A radicalidade do conceito de direitos reprodutivos

Foto: João Godinho

Escrevi, na semana passada, sobre a propriedade de a presidente Dilma Rousseff ter declarado que “meio ambiente não é adereço”. Porém, na Conferência das Nações Unidas sobre Desenvolvimento Sustentável, a Rio+20, um conceito caro à luta internacional pelos direitos das mulheres à saúde foi golpeado, num consenso capitaneado pelo Brasil, atendendo a um anseio fundamentalista, desde a Conferência de População do Cairo (1994), daquele país não habitado por mulheres nem por crianças e que se comporta como religião ou como Estado, segundo as conveniências da hora: o Vaticano.

Por: Fátima Oliveira

Falo dos direitos reprodutivos, que na plataforma do Cairo estão expressos como se segue: “Os direitos reprodutivos abrangem certos direitos humanos já reconhecidos em leis nacionais, em documentos internacionais sobre direitos humanos, em outros documentos consensuais. Esses direitos se ancoram no reconhecimento do direito básico de todo casal e de todo indivíduo de decidir livre e responsavelmente sobre o número, o espaçamento e a oportunidade de ter filhos e de ter a informação e os meios de assim o fazer, e o direito de gozar do mais elevado padrão de saúde sexual e reprodutiva. Inclui também seu direito de tomar decisões sobre a reprodução, livre de discriminação, coerção ou violência” (§ 7.3).

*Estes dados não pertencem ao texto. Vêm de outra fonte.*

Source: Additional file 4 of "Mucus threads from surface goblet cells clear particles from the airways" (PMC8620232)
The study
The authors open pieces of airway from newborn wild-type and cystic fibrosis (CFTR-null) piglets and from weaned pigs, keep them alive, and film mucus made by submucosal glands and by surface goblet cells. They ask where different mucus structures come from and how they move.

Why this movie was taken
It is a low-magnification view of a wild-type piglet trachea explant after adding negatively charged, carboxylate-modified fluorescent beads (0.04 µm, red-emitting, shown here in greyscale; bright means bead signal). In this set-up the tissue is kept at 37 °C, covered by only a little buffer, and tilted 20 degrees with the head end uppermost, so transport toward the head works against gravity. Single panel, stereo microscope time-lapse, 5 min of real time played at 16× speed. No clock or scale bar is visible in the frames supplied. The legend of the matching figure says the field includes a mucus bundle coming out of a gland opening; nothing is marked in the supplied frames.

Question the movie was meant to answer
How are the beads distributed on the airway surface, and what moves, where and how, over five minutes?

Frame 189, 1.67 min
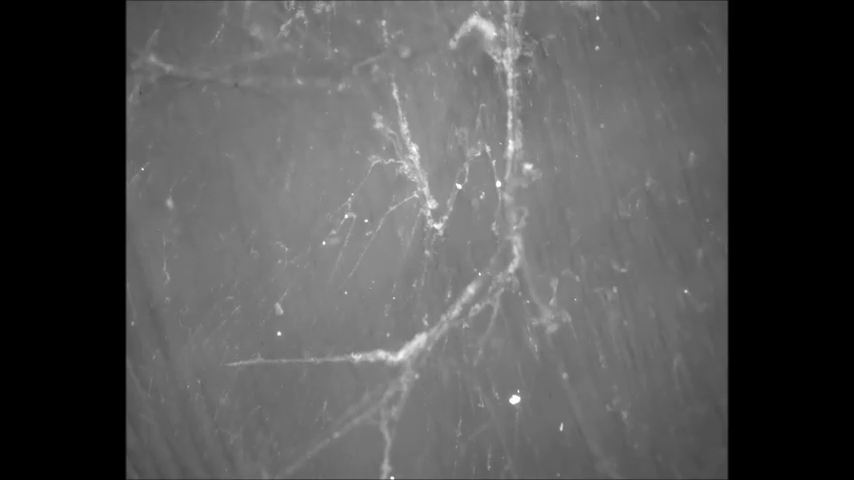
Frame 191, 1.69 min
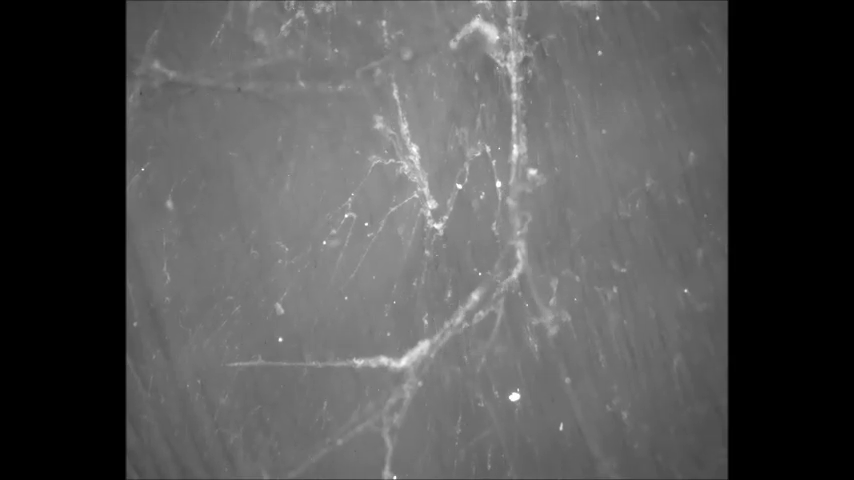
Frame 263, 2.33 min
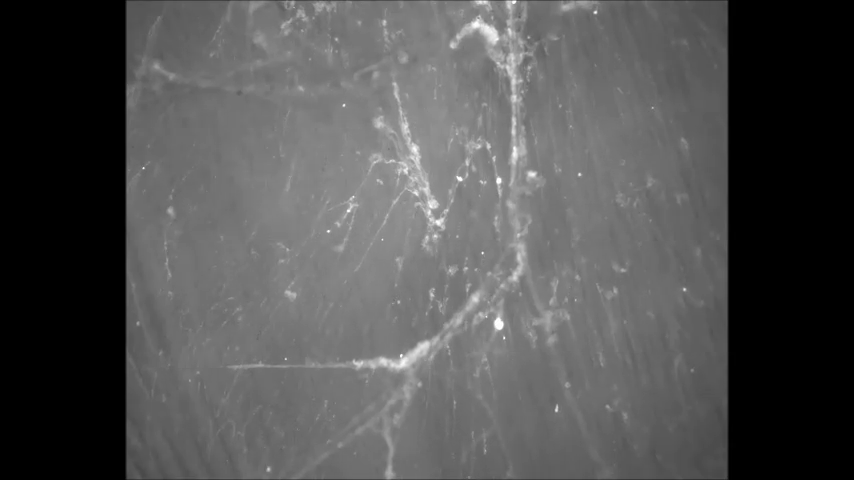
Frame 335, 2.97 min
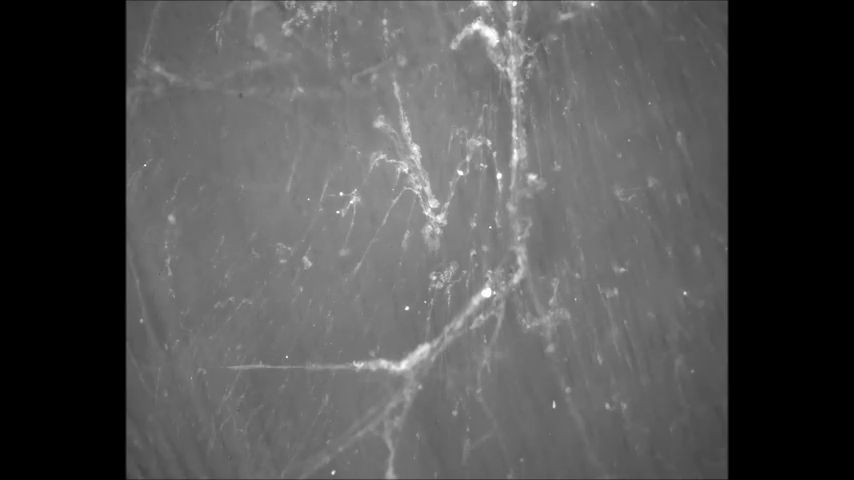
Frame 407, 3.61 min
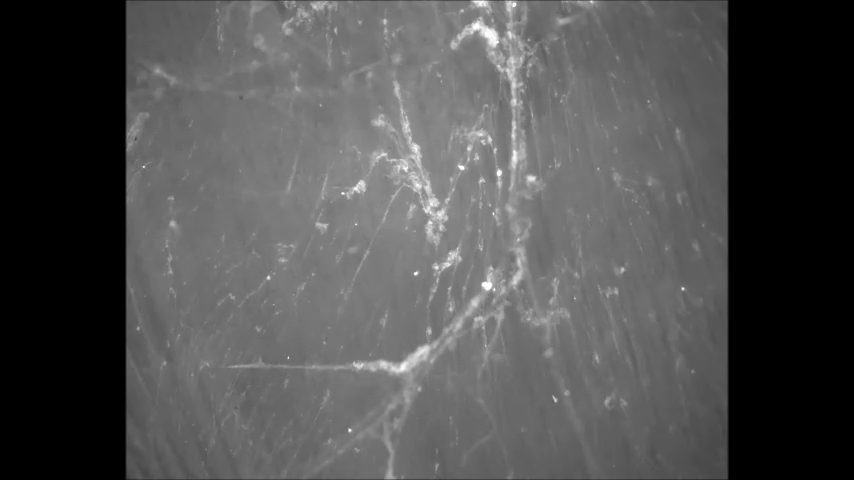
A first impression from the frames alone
Fine threads look drawn out from scattered fixed points on the surface: candidate goblet-cell threads. Frames: many separate, roughly parallel threads become visible over minutes. Several have a bulky, bead-rich downstream head and a thin upstream tail, and some heads slow while tails lengthen or stay taut. They are scattered over the sheet rather than spreading from one duct. Knowledge: goblet cells are scattered through this epithelium, and earlier piglet work found beads not colocalising with gland bundles. Inference: cilia may be pulling mucus out of individual goblet cells into threads that capture particles, a population distinct from the gland bundle. Progressive bead binding, delivery from upstream or a focus change could also make threads appear.

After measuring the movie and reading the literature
Bead-marked mucus threads appear; few visibly lengthen
Fine bead-marked mucus threads do show up across this piglet windpipe surface, and the paper already shows at high magnification that such threads come from surface goblet cells, but in this movie only 5 of 410 bead-mark pairs behave like a thread being pulled longer from a fixed point.

This movie cannot show which cells made the threads: nothing labels the mucus, and I estimate about 10 um per pixel for threads the authors define as under 2 um. The goblet-cell origin is nevertheless the source paper's title claim. There, beads and the UEA1 lectin mark the same threads, and Airyscan and electron microscopy show threads leaving secreting goblet cells. Earlier work from the group found that beads do not stain gland bundles.

What the first reader saw is partly right. Fine, roughly parallel threads become visible on both sides of the thick bundle; ridge area outside the bundles rises from 7.7% to 24.3%. Late in the film 189 of 201 slow-moving spots travel headward.

Lengthening from fixed points is not the rule here. Among 410 pairs of bead marks joined by a line, 5 had a fixed upstream mark and an advancing downstream one; 18 showed the reverse, material arriving behind a fixed head; 182 had both ends fixed. Sixty shortened and 13 lengthened. A looser test gave 60 against 144. Two threads may truly lengthen, each with a doubt attached.

How, then, do threads appear? Of 216 spots that were fixed at the end and first seen after frame 195, 178 were first seen close to their final place and 31 had come from below. Among 29 independent fixed lines, 8 brightened, 1 dimmed and 20 did not change, while lines shifted sideways showed 2 up and 2 down. So capture in place is a real but modest effect, and my earlier two examples of strong brightening are not typical. Faint ridges at the later positions were only slightly more common than chance at frame 261 (63% against 53%), so many threads were not simply waiting there to be labelled. Bead binding, added mucus and focus remain unseparated.

Other movies go against a general denial of lengthening. Additional file 3 gives 25 anchored pairs to 8, and file 7 gives 392 to 201, though by a looser test that also counts unrelated neighbours. Payout from fixed points may therefore occur and may differ between explants. Ciliary stretching is already described for strands anchored at gland ducts, and goblet-tethered threads are assumed in a published model.

Limits are tissue drift before frame 250, codec refreshes and pairs that share tracks. The finding is a known one, only partly visible here. What is left is a weak, field-dependent count of lengthening that would need labelled origins and beads added beforehand.

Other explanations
1. Threads drawn out of goblet cells during the film. For: two candidate threads; files 3 and 7; threads leaving goblet cells in the paper. Against: 5 of 410 pairs here, 60 shortened vs 13 lengthened. About 20% as the main cause here.
2. Delivery of finished threads from outside the field. For: 61 of 410 pairs move together, 18 arrive; 31 of 216 new fixed spots came from below. Against: 178 of 216 first seen in place. About 12% as the main cause.
3. Focus, clearing haze or compression. For: smooth sharpness rise, codec steps. Against: lateral controls show no brightening (2 up, 2 down of 29). About 8%.
4. Gland strands (a rival on origin, compatible with any of the above). For: cilia stretch gland-anchored, nanosphere-labelled strands in other pig work. Against: beads colocalise little with gland bundles, and UEA1 and beads mark the same threads. About 10% for an appreciable fraction.

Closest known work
PMC8620232 (opened; source and nearest): same claim of goblet-cell threads that collect beads and gather into assemblies; differs only in not counting lengthening versus arrival. PMC5596833 (opened, passages): same preparation; beads do not stain gland bundles, MUC5AC reaches from goblet cells to bundles; no thread growth filmed. PMC10661087 (opened, passages): goblet-tethered threads used as anchors in a model; growth not filmed. PMC9060506 (opened, passages): cilia stretch strands anchored at gland ducts, with recoil, in CF; different anchor. PMC13345036 (not opened, abstract start only): particle transport in newborn pig trachea.

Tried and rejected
Claim that fixed threads largely brighten in place: narrowed after counting, since 20 of 29 do not change and the two strong examples were hand-picked. Wake test: no effect, no positive control. Right-edge comet T5: tail appears with a codec refresh at about frame 300. Drift by template matching on low-texture patches: weak scores, discarded. First multi-movie pair test returned nothing; redone in checks. Some looser anchored pairs were unrelated neighbours or bundle edges on viewing. File 7 test hit the 500-spot cap in every sampled frame and required no joining line, so it is not comparable.

Para Sônia Corrêa, Paulo de Martino Jannuzzi e José Eustáquio Diniz Alves, em “Direitos e saúde sexual e reprodutiva: Marco Teórico-Conceitual e Sistema de Indicadores”, “o conceito de direitos reprodutivos foi desenvolvido em resposta tanto às questões demográficas quanto às questões de saúde”. Acrescento que o referido conceito encerra uma reivindicação de ordem política sobre o Estado por qualidade na atenção à saúde da mulher e referenda a consigna “Nossos corpos nos pertencem”, razão da ira fundamentalista que o Vaticano expressa na ONU.

Tenho dito, por paradoxal que possa parecer, que “lutar pela saúde da mulher é a arte de fazer inimigos. Por que governantes e executores de políticas de saúde são intolerantes quando nos referimos à saúde da mulher? Ouvi de um secretário de saúde: ‘As feministas são muito abusadas, exigentes demais e nunca nada está bom para elas’. Enfim, somos umas chatas. Vai ver que somos! Afinal, o que é saúde da mulher em ‘feministês’, que soa como uma linguagem indecifrável para a maioria de governos e gestores de saúde, ou mesmo um palavrão, ou um xingamento à mãe deles?

A ONU concorda
com injustiças,
mandando
os direitos reprodutivos
para as profundas
do inferno, com o
aceite do Brasil

Saúde da mulher é um campo de assistência, estudos e pesquisas consolidado, cuja área de maior destaque é a dos direitos reprodutivos – que concentra mais conflitos referentes à opressão de gênero”. Para Sônia Corrêa e Betânia Ávila (2003), a saúde da mulher surgiu “como uma estratégia semântica para traduzir, em termos de debate público e propostas políticas, o lema feminista da década de 70: ‘Nossos corpos nos pertencem'”.
O controle social do processo de procriação é, por extensão, o controle da sexualidade e, embora não sendo a única causa, está também na base original da dominação de gênero; então, ao explicitar com fidelidade a situação de cidadania de segunda categoria na qual as mulheres vivem, saúde da mulher soa como uma subversão do status quo. Só pode ser. Não deixa de ser.

Reafirmo que nada demoverá o feminismo mundial de expressar desacordo quando o sistema Nações Unidas concorda com injustiças, mandando os direitos reprodutivos para as profundas do inferno, com o aceite do Brasil, que tratou os direitos reprodutivos como adereço inútil.